A legendary warrior, perhaps, but Sigurd had been tempered by dverg cruelty and Tiwaz’s instruction. Sigurd liked his chances. And if he won, he’d have Troels’s oath of servitude and send Hring limping back to Sviarland.
Troels was no more than Hjorvard’s upstart thegn, but by allying himself with Hring he’d given the foreign king an excuse to try to extend his kingdom into Rijnland. And Sigurd had no intention of paying tribute to anyone, least of all a foreigner.
On reaching the island, Sigurd trudged through the snow, up the small slope, until he reached a narrow plateau. Large rocks jutted up from the snows, breaking up an otherwise even landscape the size of a king’s hall.
A wind from the north whipped against Sigurd’s face and tugged at his cloak. A bitter evening indeed. Sigurd wedged the torch in the snow then rubbed his hands together before it, trying to get the blood flowing once more. A little numbness in his fingers might cost him his life this day.
Against a man whom men called so fast he was said to have eight arms, Sigurd could afford no disadvantage.
“They say the last Volsung is a warrior worthy of the name.” The voice came from the tree line, deep and somehow too at ease with the coming night.
Sigurd lifted his gaze to see a cloaked figure drifting toward him, seeming hardly impeded by the snow. The man was tall and covered in scraggly blond hair, with a thick messy beard. A pair of sword hilts stuck up from behind his shoulders.

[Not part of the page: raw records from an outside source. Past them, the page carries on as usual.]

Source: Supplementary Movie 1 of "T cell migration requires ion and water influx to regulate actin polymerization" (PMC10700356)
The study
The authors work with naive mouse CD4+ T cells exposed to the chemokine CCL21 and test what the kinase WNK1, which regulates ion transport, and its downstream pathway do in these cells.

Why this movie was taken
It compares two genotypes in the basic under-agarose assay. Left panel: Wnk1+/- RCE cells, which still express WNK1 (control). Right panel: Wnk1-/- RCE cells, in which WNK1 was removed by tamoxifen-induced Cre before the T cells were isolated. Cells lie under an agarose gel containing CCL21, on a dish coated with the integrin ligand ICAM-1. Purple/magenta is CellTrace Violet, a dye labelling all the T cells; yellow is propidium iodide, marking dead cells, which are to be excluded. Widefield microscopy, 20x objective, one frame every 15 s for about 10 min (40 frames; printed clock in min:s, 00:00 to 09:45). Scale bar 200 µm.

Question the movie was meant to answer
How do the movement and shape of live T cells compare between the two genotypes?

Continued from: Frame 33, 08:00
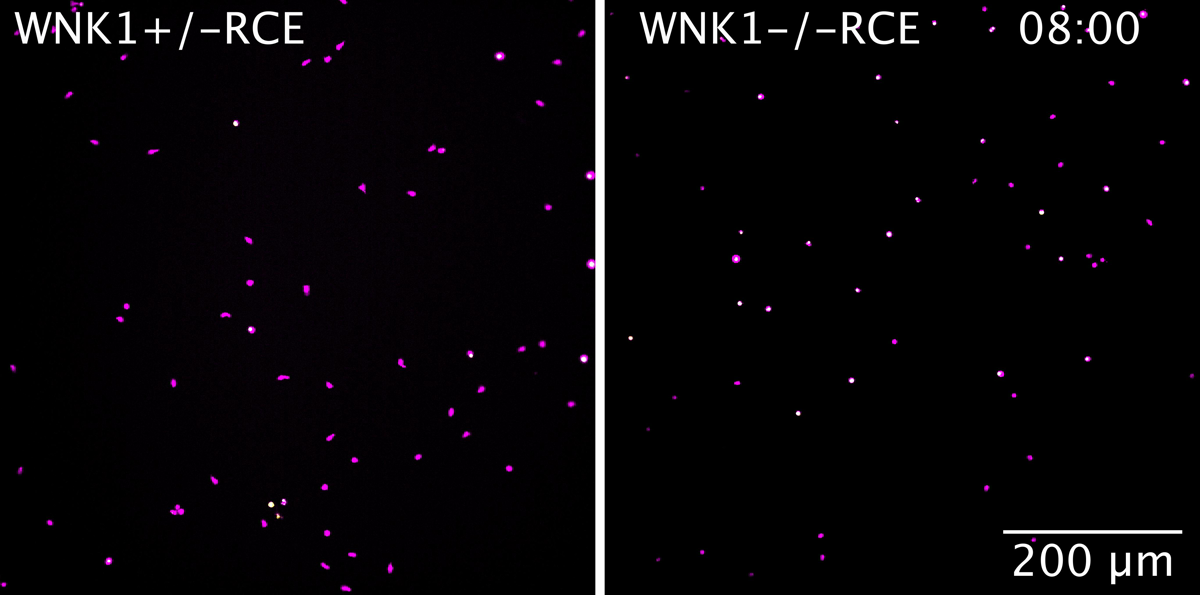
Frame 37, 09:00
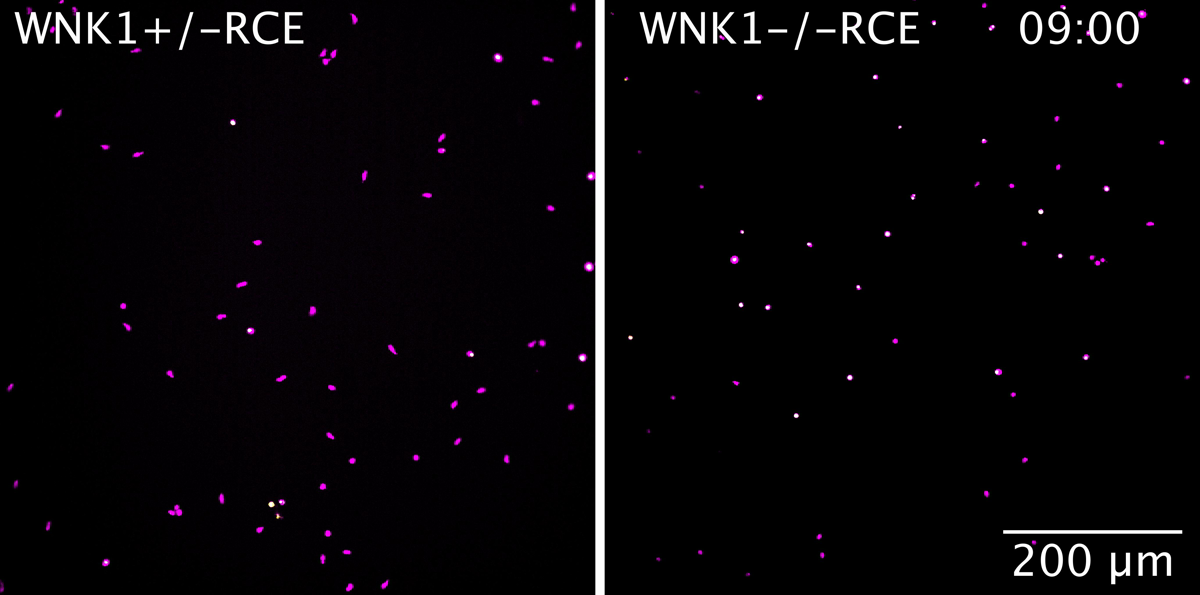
The control cells are still switching between compact and polarised states, and one shows polarity appearing before much travel. The round live cell beside which a neighbour once slid, nearly stationary since it rounded up by 01:30, first hardly moves, then elongates from about 08:45 as it creeps sideways, covering about 9 µm. Even a pause of some seven minutes is therefore reversible; actin growth probably becomes confined to one side before myosin draws the body after it. Several already polarised cells travel 13–18 µm broad end first with narrow ends trailing, while one that repeatedly shortens and re-elongates zigzags about 25 µm. The long cell that was stuck earlier stays put, still reshaping without progress.

One control cell slides around a propidium iodide-positive cell without being trapped. Elsewhere two cells join a slower third from different sides, probably by chance; attraction cannot be excluded from one meeting.

Most live WNK1-deficient cells remain compact and shift 6 µm or less, matching propidium iodide-positive neighbours. The steady crawler adds about 9 µm. A slower one reaches two live neighbours, so mutants also meet, only slowly. The elongated cell still swings its axis with little travel, so polarity can persist without effective locomotion.

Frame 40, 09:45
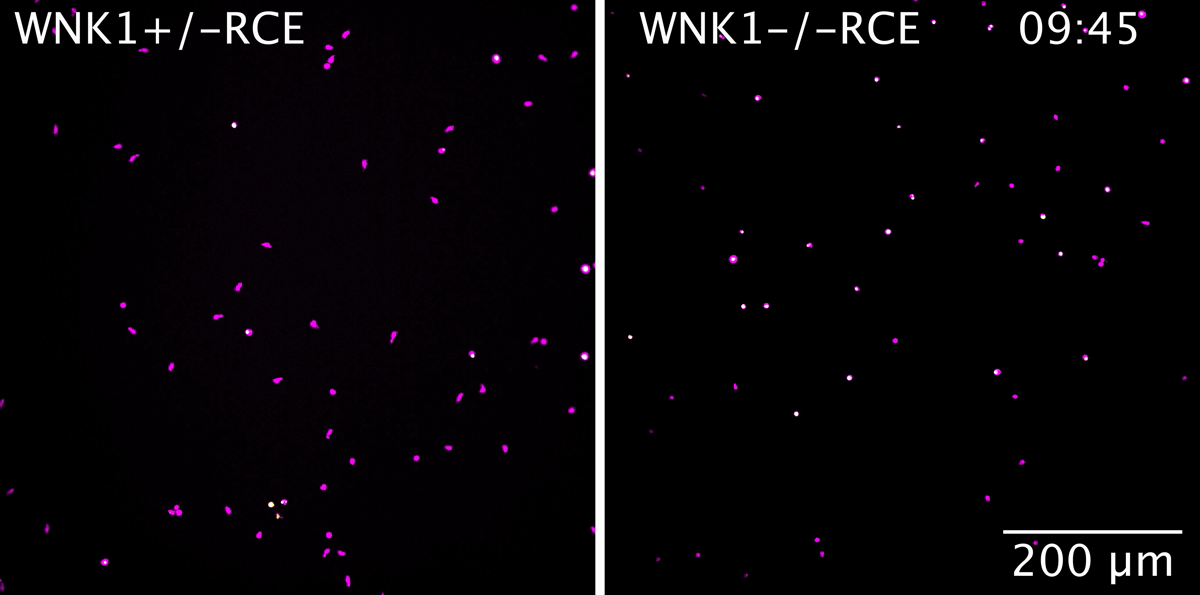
The control cells are still crawling at the end of the movie. Rounded cells rarely move more than 5 µm in a minute and elongated ones usually do, yet a long shape is neither strictly needed nor enough. One blocky cell advances steadily by about 15 µm, so its front–rear polarity is probably molecular rather than obvious in its outline. Another bends through a crescent, swings its long axis and covers about 13–15 µm, ending broad end first with a narrow tail; actin growth probably moved to a new side before the rear followed. A third swings and turns triangular without travelling. Of the three cells that converged, two stay touching while the third has begun to move off. The cell that had long been round stays elongated and creeps about 5 µm; other round cells and the older cluster hardly move.

Live WNK1-deficient cells remain mostly compact and shift about 5 µm or less, within the range of dead cells, while the steady crawler adds about 8 µm. Across nearly ten minutes, WNK1 loss leaves live cells rounder and much slower: median net displacement is about 18 µm against about 60 µm in controls. Earlier work found more, not less, LFA-1 adhesion without WNK1 [PMC7591260], so failed release is one possibility; ion and water movement and actin growth need other experiments.

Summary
Naive CD4+ T cells confined beneath agarose sense CCL21 through CCR7, which in T cells generally activates LFA-1 to grip ICAM-1, drives actin growth in front and leaves myosin to pull in the rear. About half of the live control cells are already clearly elongated at 00:00, and controls crawl until 09:45 with no shared direction, which fits CCL21 stimulating motility without steering it. They are a mixed population: the median one-minute displacement is about 8 µm, nearly 40% of one-minute steps are 10–25 µm, and a similar share are under 5 µm. The active ones match the roughly 14 µm/min reported for polarised, adherent human naive T cells on ICAM-1 with CCL21 [PMC10562802]. They stall and restart (04:00), fork and turn (06:00), and stretch then retract their rears (07:00); one that rounded up by 01:30 repolarises only near 08:45. Most contacts are brief, but a three-cell cluster stays put throughout.

Most live WNK1-deficient cells remain compact, with a median one-minute displacement of about 2–3 µm, no more than dead cells. A subset is different: about ten of 24 followed through most of the movie end more than 25 µm from their start, whereas no followed dead cell did. One travels nearly 90 µm along a smooth path at 8–12 µm/min, and one elongated cell covers about 24 µm in the first 90 s, then mostly turns on the spot. The group shows no general recovery.

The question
Live WNK1-expressing T cells are faster, more elongated and more changeable in shape; live WNK1-deficient cells are mostly rounder and slower. The movie answers clearly for the direction of the speed difference: net displacement over ten minutes has a median of about 60 µm in controls and 18 µm in mutants, against 6–9 µm for dead cells. It answers partly for shape: half to two-thirds of controls but only about 10–30% of mutants are clearly elongated in the frames compared, though the mutants' small images may hide fine protrusions. Excluding propidium iodide-positive cells does not remove the difference. This is one field per genotype, so effect size is uncertain, and it cannot show which WNK1-dependent step fails. Earlier work reported increased LFA-1 adhesion to ICAM-1 and reduced chemokine-induced migration without WNK1 [PMC7591260], so poor release is as worth testing as poor protrusion.

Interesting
1. Some WNK1-deficient cells travel slowly but persistently and nearly straight while others stay put. Crawlers may retain WNK1 protein or use a WNK1-independent route. I am sure of the variation, unsure of its cause. Test: track single cells, then stain them for WNK1 and phosphorylated OXSR1.

2. Elongation usually goes with travel in controls, yet some control cells bend and swing without travelling (08:00), a blocky cell advances steadily (09:45), and an elongated mutant cell turns in place after its first 90 s. Protrusion and traction may be separable. The behaviour is clear, the mechanism a guess. Test: image actin and cell–substrate contact while varying ICAM-1 or blocking LFA-1.

3. About half of WNK1-deficient cells but only a sixth of controls are propidium iodide-positive from the start. WNK1 loss may reduce survival, but handling could contribute. Live mutants also look smaller, but dead cells are smaller in that panel too and its background is displayed differently, so the movie does not establish a volume effect. Test: measure viability and volume in suspension before plating, then three-dimensional shape under agarose.

“Starkad Eightarms,” Sigurd said. “You are a legend for your prowess. Praise from you a man can be proud of.”r />
Eightarms favored him with a tight smile that didn’t reach his eyes. In fact, something fell seemed to lurk behind those orbs, a darkness that seemed to shimmer in his pupils. “In truth, I didn’t really wish for this. I’d hate to kill a man like you, with such potential. My employer rather insisted, though.”

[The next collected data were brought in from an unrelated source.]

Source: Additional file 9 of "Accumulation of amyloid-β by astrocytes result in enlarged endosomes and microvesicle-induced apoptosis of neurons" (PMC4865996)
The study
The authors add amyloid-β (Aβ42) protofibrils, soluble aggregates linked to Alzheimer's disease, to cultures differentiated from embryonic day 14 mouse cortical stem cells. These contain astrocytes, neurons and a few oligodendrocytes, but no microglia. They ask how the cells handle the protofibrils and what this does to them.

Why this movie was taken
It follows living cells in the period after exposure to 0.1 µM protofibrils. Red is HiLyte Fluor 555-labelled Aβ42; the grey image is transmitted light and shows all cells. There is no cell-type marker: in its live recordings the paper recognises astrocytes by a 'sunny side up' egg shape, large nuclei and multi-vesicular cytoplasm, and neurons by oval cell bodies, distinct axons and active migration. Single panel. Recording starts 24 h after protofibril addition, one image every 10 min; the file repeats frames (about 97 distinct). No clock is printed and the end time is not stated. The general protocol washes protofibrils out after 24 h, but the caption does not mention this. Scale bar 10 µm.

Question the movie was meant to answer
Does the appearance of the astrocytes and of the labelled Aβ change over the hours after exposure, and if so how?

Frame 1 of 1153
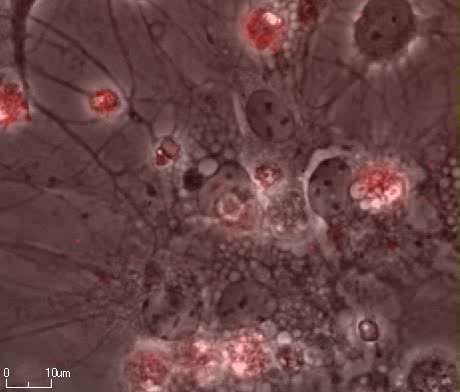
This is a mixed mouse cortical culture in which astrocytes, neurons and a few oligodendrocytes share Aβ42 protofibrils with no microglia to clear them. Astrocytes are the likely scavengers: in other work they engulf debris and protein aggregates, enclose them in vesicles and deliver them to lysosomes for degradation. The experiment asks whether that route copes with protofibrils, or whether the cargo stays and the cells deteriorate.

At 24 h after addition, the labelled Aβ is already strongly concentrated. It sits in rounded, granular clumps up to about 10 µm across, with few small puncta elsewhere, so the cells have probably gathered it, though aggregation in the medium or binding to dead cells could contribute. One large clump lies right beside a big nucleus, which suggests perinuclear storage, but a single transmitted-light view cannot prove it is inside the cell.

The probable astrocytes are spread flat, with large pale nuclei, distinct nucleoli and cytoplasm packed with vesicles. Most of these vesicles carry little visible Aβ, so vesicle-rich cytoplasm alone does not mark an Aβ store. Thin processes cross the flat cells, some probably neuronal. The large nuclei look intact, so these cells appear alive at the start; the rounded, refractile bodies may be dying cells or debris.

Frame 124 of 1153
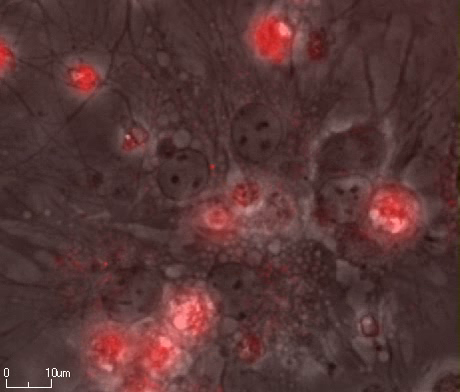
The probable astrocytes keep their Aβ in compact stores over about 1 h (six new images, at the stated 10 min each), with no visible clearance. The clump beside the large nucleus stays next to it and becomes rounder. One clump in the lower group moves more than 10 µm into the space between two large nuclei without breaking up, as expected if a cell carries it, though being pushed from outside would look similar.

The labelled Aβ grows stronger: the large clumps brighten and broaden, and small puncta roughly double in the vesicle-rich cytoplasm, possibly endosomes or lysosomes holding protofibrils. Transmitted light and focus change too, most of all just after the first image, so this does not prove fresh uptake. The ring-shaped Aβ body that overlapped a nucleus separates from it as that nucleus shifts, so it probably lay at another depth.

A dark cell, probably a migrating neuron, elongates and travels almost 30 µm to the clump-bearing cell, carrying little obvious Aβ. A second dark cell at the upper left, with several long processes and so perhaps a better neuron candidate, passes an Aβ clump and leaves the field. The large nuclei remain intact, with no clear new death.

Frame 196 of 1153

Sigurd rose, slipping Gramr free of her sheath and taking up his shield. Had he known Hring would send Eightarms, he might not have made the challenge … maybe. On the other hand, the surest route to victory was through boldness. Through the utter refusal to bow to the whims of other men or give in to that which they called impossible.
Eightarms drew his own blades. One of them gleamed fell in the fading light. A runeblade.
And from the look on the man’s face, he’d recognized Gramr as a weapon of a similar kind.
The foreign warrior began circling Sigurd, much like a wolf, waiting to lunge. Sigurd turned with him but otherwise held very still. If Eightarms wanted to play the wolf, Sigurd could play the bear. He had strength and power, both.
Without warning, Eightarms charged in, one sword going high, the other low.
Sigurd fell back, catching a blade with his shield and ducking the other one. He swung in counter, but Eightarms got his high blade back around with startling speed. The man moved like a winter wind, blades whistling with such grace and momentum Sigurd could barely keep up.
The setting sun was in Sigurd’s face and, try as he might, Eightarms wasn’t letting him guide the fight around. Indeed, it was all Sigurd could do to keep the mercenary from lopping his head off. Sigurd feinted with Gramr, intending to catch the man in the face with his shield. Eightarms barely reacted to the feint, instead, swiping his own runeblade up Sigurd’s side.
It took a breath for the pain to catch him. Then it hit him like a white-hot brand. That sword had cut through mail, gambeson, and flesh deep enough to scratch a rib. Sigurd gasped in pain, falling back and swinging his shield wildly in a desperate attempt to buy space between himself and Eightarms.